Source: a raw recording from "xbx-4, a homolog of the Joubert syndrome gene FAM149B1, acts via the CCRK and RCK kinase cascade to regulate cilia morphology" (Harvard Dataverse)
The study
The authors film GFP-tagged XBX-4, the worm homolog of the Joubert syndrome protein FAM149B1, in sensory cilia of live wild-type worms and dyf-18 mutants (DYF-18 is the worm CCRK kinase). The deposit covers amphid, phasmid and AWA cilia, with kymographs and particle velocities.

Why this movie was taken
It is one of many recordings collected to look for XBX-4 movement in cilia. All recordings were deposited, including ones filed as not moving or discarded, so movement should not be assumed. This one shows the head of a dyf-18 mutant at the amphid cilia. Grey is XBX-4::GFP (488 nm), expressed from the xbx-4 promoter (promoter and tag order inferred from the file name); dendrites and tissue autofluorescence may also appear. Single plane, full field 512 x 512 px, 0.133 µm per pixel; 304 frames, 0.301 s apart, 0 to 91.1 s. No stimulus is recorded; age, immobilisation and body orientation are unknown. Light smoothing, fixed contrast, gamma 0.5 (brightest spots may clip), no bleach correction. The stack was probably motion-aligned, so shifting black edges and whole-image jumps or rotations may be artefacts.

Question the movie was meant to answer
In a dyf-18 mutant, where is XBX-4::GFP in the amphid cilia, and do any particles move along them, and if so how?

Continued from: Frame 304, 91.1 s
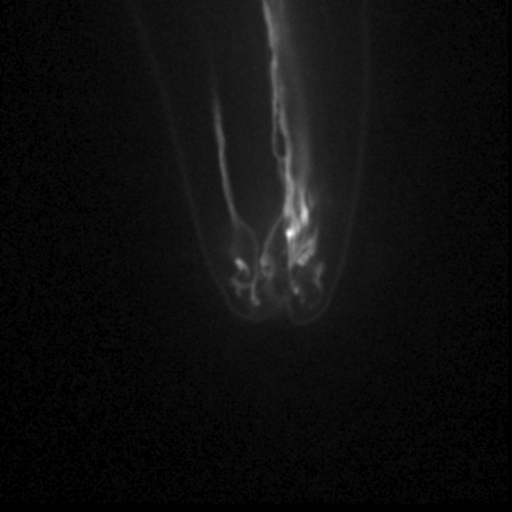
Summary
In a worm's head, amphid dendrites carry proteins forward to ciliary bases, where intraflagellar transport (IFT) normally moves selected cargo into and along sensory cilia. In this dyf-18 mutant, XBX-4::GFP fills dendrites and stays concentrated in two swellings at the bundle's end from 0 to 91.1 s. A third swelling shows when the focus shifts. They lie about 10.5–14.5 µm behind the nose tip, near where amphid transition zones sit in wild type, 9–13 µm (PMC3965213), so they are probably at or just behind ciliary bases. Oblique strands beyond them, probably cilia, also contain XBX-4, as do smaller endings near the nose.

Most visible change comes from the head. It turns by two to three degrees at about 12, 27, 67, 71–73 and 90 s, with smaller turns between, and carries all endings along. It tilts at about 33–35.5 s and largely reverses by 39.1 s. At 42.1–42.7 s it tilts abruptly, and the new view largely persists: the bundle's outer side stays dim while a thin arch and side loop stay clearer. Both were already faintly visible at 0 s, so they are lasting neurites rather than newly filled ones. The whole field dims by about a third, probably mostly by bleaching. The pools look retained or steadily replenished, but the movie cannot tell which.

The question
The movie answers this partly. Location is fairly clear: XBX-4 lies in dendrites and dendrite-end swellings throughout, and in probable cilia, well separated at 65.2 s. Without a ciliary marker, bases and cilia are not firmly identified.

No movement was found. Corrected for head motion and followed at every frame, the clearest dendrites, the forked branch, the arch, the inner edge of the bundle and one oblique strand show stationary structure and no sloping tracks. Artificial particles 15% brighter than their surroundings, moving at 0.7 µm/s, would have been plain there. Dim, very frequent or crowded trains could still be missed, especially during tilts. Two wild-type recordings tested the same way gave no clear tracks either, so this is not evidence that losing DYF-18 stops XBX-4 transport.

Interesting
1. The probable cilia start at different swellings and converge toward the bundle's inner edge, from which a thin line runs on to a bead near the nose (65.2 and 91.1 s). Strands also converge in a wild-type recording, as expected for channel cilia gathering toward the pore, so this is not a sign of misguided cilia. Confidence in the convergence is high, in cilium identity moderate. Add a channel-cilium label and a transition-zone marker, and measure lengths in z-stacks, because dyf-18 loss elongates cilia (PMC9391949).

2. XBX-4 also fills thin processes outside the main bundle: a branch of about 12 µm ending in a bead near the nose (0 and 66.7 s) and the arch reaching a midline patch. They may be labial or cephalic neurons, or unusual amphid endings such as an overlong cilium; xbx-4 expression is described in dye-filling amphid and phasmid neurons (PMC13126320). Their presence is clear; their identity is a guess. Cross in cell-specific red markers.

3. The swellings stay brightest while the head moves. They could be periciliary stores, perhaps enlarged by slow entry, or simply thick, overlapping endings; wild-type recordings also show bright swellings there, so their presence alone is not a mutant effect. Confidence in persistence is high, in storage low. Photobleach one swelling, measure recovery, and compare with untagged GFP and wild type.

◆ ◆ ◆

## Aim of the exercise
Given the records above, return exactly the lines starting at the line containing "The authors film" and ending at the line containing "Why this movie was taken", including both.

## Result of this exercise
The authors film GFP-tagged XBX-4, the worm homolog of the Joubert syndrome protein FAM149B1, in sensory cilia of live wild-type worms and dyf-18 mutants (DYF-18 is the worm CCRK kinase). The deposit covers amphid, phasmid and AWA cilia, with kymographs and particle velocities.

Why this movie was taken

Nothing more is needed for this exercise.